CUTTING BACK ON PRINT WASTE
Cutting back on print waste - March 2010 (PDF)
Everyone is guilty of printing off pages that they don’t actually want – pages known in the trade as “orphans”. Bill Papas of Upstream Print Solutions explains why you make orphans and how to find them a good home.
Have you ever sent a document to the printer and never gone to collect it? Have you ever walked past the printer at work and seen a pile of paper unclaimed by anyone in the office? The answer for the vast majority of Australian workers is a resounding yes.
In fact, we estimate that two out of every five pages printed each year ends up without an owner to claim it. These abandoned documents become what we term ‘orphans’. At best they get recycled. More often than not they go in the bin, at a considerable cost to both your business and the environment.
According to analyst firm IDC, printing costs account for up to three per cent of a company’s expenditure and the average company prints 1100 pages per employee per year, costing between $AU500 and $AU1500 per user. That means a business with 20 staff will spend an average of $10,000 to $30,000 a year on printing. If 40 per cent of these pages go in the bin, the costs can be significant.
What the above figures highlight is that a large proportion of printing is completely unnecessary and very costly. The good news for small and medium businesses is that while the ‘paperless’ office may be an unachievable ideal, printing less is not that hard a nut to crack. Reducing your print output and your print orphans is a powerful way to reduce costs. It’s also a far better environmental outcome than recycling.
Print audit
The challenge for many companies is the lack of ability to understand how much they are printing and who is printing what. This is where “managed print services” companies can help. For many businesses the tendency is to just buy a printer and never think about it again. By doing this, the business has no visibility into how that printer is being used, what it is being used for and whether or not there is a more efficient way to print.

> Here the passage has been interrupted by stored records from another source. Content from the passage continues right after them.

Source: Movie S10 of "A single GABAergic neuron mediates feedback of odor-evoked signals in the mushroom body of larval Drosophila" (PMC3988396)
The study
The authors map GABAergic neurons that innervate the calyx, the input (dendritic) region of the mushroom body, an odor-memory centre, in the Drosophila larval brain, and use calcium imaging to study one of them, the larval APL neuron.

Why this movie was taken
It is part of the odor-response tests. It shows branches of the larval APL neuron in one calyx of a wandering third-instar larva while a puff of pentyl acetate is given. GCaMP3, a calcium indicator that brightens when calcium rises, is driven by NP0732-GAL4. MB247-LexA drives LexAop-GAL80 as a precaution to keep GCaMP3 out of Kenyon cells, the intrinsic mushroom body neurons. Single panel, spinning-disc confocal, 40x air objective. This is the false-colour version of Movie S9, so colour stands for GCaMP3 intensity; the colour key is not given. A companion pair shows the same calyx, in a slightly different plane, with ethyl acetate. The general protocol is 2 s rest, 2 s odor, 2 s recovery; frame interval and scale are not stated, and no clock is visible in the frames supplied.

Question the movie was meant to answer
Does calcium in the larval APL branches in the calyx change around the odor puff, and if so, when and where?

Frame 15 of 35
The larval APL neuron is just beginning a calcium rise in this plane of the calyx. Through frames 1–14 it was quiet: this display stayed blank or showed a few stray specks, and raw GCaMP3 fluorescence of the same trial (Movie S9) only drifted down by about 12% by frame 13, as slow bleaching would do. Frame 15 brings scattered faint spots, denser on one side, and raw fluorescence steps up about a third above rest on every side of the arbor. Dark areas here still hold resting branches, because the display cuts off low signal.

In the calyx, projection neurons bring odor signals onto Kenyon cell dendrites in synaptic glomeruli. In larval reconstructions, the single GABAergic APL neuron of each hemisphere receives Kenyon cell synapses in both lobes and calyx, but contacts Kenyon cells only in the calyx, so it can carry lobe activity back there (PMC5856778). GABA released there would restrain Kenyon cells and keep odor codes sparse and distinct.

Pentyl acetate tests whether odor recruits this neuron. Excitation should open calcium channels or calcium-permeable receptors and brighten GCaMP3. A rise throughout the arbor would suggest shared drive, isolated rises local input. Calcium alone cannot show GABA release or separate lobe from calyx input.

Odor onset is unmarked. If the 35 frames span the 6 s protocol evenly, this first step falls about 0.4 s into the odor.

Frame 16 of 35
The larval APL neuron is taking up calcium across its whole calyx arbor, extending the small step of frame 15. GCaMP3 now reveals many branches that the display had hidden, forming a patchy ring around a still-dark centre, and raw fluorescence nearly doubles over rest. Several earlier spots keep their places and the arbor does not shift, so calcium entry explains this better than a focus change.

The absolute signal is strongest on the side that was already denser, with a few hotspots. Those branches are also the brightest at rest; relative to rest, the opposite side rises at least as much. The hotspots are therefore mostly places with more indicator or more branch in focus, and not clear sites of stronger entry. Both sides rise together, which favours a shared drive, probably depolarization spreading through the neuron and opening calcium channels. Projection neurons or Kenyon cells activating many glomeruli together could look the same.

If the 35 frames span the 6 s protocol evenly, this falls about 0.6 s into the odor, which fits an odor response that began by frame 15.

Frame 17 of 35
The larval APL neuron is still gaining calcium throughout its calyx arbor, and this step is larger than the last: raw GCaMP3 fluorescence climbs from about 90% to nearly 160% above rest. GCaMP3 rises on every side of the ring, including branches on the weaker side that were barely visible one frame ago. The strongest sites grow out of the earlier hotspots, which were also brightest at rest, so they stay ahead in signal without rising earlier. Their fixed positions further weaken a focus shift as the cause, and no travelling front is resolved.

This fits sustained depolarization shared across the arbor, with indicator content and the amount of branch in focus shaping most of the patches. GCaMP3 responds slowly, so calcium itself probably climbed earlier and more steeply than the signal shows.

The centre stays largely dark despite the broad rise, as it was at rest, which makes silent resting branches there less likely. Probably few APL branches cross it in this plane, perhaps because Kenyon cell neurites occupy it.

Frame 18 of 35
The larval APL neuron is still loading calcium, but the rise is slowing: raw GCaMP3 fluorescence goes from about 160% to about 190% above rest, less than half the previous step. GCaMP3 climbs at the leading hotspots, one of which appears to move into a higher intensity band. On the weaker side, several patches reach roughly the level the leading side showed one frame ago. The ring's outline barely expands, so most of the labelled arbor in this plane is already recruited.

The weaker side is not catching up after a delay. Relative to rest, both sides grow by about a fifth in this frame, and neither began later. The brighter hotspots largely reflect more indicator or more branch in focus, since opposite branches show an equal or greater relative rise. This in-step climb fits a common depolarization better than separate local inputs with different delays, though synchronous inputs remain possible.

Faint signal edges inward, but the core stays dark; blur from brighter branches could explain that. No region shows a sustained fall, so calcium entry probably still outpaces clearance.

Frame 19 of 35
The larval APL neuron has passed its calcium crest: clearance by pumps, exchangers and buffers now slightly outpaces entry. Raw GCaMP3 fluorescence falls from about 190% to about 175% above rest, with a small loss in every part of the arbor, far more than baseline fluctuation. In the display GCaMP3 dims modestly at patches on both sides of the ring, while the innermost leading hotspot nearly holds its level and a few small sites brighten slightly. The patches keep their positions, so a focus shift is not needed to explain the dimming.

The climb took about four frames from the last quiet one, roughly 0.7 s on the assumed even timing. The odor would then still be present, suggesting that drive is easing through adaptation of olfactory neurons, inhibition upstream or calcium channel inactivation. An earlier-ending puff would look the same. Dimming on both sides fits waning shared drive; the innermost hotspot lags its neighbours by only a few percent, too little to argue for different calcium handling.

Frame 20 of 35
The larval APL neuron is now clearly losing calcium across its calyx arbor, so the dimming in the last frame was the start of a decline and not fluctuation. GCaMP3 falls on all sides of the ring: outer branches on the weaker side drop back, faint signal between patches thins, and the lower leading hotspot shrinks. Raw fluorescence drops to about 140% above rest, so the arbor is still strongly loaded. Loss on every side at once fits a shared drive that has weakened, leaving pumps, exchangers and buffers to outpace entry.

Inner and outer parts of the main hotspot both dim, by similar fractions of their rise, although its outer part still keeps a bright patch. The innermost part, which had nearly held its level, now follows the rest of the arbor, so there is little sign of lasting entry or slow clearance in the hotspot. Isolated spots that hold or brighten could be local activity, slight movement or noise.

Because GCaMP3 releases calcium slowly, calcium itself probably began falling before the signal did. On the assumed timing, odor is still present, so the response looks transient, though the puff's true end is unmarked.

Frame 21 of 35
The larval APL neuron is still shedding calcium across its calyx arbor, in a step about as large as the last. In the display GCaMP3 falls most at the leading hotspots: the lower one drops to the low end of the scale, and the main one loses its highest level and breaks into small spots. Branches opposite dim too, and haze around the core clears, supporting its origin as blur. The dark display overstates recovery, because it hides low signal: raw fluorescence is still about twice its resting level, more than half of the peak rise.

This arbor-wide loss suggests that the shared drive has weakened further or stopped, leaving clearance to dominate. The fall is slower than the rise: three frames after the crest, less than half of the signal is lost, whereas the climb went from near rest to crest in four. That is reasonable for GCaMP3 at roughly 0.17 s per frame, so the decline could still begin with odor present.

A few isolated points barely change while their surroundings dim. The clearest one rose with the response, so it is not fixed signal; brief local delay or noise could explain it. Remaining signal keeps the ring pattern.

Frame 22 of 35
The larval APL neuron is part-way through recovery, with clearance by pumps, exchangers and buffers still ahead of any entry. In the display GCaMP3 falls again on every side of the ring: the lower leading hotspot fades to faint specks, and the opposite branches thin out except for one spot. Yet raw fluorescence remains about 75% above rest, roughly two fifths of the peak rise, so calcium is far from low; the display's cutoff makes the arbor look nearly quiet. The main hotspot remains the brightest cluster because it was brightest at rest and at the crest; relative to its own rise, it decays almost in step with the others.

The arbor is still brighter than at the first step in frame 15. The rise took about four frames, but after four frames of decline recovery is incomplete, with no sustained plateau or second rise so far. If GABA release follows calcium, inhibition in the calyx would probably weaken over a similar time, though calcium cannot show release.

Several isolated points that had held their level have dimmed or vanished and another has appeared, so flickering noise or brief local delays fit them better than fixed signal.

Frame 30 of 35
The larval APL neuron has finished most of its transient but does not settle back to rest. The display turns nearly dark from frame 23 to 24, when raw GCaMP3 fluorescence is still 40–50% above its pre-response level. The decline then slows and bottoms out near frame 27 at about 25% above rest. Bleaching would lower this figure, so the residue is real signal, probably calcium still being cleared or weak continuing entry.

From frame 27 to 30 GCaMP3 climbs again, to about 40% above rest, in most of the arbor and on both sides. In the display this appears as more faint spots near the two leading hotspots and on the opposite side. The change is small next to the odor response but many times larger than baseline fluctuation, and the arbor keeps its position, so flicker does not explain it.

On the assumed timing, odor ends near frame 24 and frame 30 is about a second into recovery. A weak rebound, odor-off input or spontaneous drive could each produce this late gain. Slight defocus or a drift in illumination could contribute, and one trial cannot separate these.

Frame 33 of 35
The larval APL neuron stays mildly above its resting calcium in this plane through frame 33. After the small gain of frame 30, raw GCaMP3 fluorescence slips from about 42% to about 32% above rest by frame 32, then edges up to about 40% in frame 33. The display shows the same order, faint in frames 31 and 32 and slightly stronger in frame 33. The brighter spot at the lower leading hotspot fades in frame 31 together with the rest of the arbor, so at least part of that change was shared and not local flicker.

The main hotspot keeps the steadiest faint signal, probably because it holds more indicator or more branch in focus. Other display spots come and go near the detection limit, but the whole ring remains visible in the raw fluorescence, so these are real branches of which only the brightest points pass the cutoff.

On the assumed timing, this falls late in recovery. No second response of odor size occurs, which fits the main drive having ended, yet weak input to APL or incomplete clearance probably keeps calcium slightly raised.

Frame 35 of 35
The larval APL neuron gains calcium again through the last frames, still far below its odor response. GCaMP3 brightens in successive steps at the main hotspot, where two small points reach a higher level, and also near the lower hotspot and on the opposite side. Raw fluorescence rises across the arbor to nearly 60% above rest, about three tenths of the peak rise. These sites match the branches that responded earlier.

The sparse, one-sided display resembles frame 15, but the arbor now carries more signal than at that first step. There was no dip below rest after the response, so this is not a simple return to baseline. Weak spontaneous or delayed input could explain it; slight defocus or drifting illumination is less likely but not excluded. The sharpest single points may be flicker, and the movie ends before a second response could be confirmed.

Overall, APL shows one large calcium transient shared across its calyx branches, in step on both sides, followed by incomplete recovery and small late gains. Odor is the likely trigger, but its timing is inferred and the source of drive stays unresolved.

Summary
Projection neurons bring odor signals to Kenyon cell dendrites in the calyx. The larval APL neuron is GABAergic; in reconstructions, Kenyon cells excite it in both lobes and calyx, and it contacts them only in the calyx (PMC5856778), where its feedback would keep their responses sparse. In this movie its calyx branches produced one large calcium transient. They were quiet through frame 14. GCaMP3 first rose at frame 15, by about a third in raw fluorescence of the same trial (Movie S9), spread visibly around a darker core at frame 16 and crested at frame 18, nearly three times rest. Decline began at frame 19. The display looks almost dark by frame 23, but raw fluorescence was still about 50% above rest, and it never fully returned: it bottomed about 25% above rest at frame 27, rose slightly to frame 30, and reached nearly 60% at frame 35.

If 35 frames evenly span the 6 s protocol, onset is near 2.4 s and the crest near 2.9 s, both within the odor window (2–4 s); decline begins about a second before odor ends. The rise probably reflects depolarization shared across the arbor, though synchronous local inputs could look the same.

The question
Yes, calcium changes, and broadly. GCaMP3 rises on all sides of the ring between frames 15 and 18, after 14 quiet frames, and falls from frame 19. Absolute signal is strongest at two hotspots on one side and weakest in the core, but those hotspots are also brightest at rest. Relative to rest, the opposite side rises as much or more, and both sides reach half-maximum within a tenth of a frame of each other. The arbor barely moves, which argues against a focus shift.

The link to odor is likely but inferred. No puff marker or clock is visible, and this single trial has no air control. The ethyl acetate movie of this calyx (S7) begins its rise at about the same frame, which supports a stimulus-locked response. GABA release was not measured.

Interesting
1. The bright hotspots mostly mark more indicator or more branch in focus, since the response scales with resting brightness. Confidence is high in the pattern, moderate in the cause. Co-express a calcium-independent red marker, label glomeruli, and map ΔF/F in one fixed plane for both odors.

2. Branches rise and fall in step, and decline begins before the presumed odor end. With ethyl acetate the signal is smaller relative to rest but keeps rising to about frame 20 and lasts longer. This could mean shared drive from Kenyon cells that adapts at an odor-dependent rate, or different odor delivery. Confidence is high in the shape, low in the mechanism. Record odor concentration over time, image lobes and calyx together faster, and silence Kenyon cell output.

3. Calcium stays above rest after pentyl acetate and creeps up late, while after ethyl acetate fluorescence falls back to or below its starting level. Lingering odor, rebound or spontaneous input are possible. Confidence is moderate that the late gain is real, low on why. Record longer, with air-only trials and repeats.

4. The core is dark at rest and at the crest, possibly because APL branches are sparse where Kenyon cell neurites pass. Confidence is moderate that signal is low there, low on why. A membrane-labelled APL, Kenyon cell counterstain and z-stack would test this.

A “print audit” will help a business understand its workflow and business practices. The audit process includes a physical audit that will identify the ‘orphan trays’ in the workplace, then examine the types of documents being printed, how those documents flow through the business and whether there are any problems or inefficiencies in that process.
After an audit, printer numbers will often be reduced, suppliers streamlined and printing minimised. Our experience suggests that printing costs can also be slashed by a quarter as a result.
If an audit is not something your business can undertake immediately, there are other, simpler, actions to cut your printing costs.
These steps include:
• “Hold and walk up printing” means that documents are only printed and released when the user is standing at the printer and physically releases the job.
• “Swipe and release” technology uses the swipe cards some businesses already use as security devices to release a print job only once a user is standing at the printer. The additional benefits of augmenting the swipe cards, to work with the reader on a machine, is that they can be used at multiple work sites and they provide authentication for secure printing.
• Printer mailboxes allow you to create personal output trays that can be set up for different users (up to 12 per machine) so that staff are aware of which job is theirs. Printing can then take place without the concern of different users’ documents being mixed up. Printer mailboxes mean a much lower likelihood of print outs automatically being deposited into the orphans tray and a higher chance that users will return other jobs to the owner identified on the tray.
• Smart scanning. Count the number of filing cabinets in the office. If there is more than one, you’ve probably been printing too much. Ask what the primary purpose of having the paper is. Is it to be stored or moved around the organisation? If so, it can be scanned and an electronic copy sent to file. Keeping these copies electronically means staff will be less likely to print unnecessary documents (which then get left on the printer) but rather will know to save the soft copy to file.
• Communicate. The final step that organisations can take is to simply communicate with staff about printing and the impact it has on the business and the environment. By creating a culture where printing less is a priority, staff are much more likely to think twice before printing a document.
All of the above technologies encourage staff to make a conscious decision about what they are printing and what it will be used for.